After an eternity the bus crossed over past that wonderful Colorful Colorado sign, and I realized I’d survived another climbing trip back into my home, and that I was going home again, and alive, and it was the end of summer, and the beginning of something.

I’ve slipped back into my 9-5 world, which is fine. I pay the bills and eat good food and have a roof over my head and I get to climb frequently and get to taste that feeling. We’ve got the Black Canyon here, our own Yosemite, even better in some ways, less crowded, more wilderness, and more pristine. A place that if even for a day, the mind and body can forget the troubles of flesh and indulge in the magic that is called rock climbing.

I’ve learned a thing or two about what I want out of love. I want what Normita and Mark have, I want the desires of flesh to be met, but to have that happen also with love and not lust. I can’t slip and give into the desires without it.

A couple months after returning Dave, another kindred spirit and mountain guide passed through Gunnison staying on my couch.

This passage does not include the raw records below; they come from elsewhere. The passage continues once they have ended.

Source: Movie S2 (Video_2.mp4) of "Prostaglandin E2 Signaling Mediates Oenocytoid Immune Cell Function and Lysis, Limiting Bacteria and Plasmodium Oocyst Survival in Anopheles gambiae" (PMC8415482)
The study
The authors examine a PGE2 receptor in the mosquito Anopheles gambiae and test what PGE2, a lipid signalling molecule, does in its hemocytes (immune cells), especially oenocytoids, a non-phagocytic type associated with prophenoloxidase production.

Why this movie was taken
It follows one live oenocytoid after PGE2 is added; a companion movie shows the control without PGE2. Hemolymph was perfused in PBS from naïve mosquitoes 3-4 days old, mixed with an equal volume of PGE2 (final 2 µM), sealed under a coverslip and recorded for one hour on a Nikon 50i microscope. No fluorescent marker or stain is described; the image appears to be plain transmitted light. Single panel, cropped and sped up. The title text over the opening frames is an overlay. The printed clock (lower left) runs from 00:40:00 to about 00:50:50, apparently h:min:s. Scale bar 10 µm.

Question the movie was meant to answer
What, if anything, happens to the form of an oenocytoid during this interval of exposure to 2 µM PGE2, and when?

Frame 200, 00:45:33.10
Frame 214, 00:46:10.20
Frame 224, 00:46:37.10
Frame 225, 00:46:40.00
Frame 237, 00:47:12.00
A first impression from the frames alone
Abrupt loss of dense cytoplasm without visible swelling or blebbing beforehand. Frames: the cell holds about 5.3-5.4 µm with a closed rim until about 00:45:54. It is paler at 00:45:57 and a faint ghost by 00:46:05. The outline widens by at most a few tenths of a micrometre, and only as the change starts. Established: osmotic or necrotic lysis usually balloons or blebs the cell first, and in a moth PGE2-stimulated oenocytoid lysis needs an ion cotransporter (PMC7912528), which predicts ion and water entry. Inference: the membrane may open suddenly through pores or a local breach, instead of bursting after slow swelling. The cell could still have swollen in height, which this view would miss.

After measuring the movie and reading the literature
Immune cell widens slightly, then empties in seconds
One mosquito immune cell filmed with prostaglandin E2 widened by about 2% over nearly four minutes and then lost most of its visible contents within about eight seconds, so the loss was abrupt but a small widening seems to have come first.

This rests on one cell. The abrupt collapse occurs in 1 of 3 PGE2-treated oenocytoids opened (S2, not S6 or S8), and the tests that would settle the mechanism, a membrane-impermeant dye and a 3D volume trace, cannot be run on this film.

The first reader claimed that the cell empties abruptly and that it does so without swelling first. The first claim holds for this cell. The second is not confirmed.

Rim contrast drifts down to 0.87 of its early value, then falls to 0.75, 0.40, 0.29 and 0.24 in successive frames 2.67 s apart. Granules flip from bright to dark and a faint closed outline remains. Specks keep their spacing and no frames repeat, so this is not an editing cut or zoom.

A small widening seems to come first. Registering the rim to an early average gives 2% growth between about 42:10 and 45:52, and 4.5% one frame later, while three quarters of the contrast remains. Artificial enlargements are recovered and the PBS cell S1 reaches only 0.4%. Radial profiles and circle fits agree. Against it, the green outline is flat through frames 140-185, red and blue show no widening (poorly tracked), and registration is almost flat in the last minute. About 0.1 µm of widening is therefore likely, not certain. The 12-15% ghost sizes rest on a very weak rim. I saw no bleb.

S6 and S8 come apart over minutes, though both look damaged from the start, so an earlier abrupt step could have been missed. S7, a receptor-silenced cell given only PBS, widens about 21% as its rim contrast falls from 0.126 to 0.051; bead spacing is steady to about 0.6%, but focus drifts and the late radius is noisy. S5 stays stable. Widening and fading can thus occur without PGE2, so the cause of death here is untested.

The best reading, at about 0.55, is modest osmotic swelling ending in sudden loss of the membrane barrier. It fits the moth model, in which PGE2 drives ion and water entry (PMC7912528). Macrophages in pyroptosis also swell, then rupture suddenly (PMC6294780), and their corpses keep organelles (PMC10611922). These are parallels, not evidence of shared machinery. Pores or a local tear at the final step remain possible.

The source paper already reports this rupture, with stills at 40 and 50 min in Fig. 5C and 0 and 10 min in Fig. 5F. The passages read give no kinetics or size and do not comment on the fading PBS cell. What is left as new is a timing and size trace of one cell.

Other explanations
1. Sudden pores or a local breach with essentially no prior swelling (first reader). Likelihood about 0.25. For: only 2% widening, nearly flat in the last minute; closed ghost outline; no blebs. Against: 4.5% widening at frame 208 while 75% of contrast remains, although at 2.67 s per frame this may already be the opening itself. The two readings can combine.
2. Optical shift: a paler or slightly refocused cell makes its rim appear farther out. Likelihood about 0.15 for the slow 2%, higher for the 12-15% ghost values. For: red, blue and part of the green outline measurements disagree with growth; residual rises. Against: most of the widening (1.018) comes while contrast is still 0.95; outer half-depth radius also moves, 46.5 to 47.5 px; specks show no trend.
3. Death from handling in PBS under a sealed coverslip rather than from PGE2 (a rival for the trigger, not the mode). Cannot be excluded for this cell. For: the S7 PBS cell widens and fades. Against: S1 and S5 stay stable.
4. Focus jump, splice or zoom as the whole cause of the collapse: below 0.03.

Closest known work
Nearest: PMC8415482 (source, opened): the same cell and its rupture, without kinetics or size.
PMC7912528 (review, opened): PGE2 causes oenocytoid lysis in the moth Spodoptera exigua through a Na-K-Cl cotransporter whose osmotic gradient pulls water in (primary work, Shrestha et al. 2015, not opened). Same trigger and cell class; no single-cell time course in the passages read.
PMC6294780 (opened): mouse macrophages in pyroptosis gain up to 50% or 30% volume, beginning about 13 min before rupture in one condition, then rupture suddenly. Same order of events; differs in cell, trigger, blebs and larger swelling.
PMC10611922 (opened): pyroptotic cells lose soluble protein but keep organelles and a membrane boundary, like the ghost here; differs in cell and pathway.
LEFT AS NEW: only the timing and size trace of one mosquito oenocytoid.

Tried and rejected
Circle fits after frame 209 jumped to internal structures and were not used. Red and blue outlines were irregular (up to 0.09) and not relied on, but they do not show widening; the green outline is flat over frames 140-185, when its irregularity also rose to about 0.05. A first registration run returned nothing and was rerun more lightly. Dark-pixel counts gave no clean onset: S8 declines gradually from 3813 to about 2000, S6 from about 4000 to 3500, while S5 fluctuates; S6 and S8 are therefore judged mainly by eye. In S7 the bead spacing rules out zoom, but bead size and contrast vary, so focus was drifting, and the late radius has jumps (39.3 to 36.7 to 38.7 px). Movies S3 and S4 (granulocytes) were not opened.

Dave spends a great deal of time in the mountain climbing consciousness: months on Denali, the highest mountain in the U.S up in Alaska, and countless days on the rock in various Western States. Over a beer we talked about what mountain guys who are much softer on the inside than the outside talk about: climbing, the desire for home, and of course love. He’d met a woman that weaved into his intricate and delicate climbing life.

“You know,” he said. “Women are the greatest thing on this planet.”

I imagined Dave as a mystic searcher, like many climbers are and all human beings have the potential to be. He’s seen the freedom on a thousand days in mountain environments that many of us only glimpse in television commercials and in the pages of National Geographic. He’s been to the mountaintop and that was his gem to share to the valley below.

I thought about what he had to say, and I hoped on his next visit, that I would have a woman in my life to tell him all about.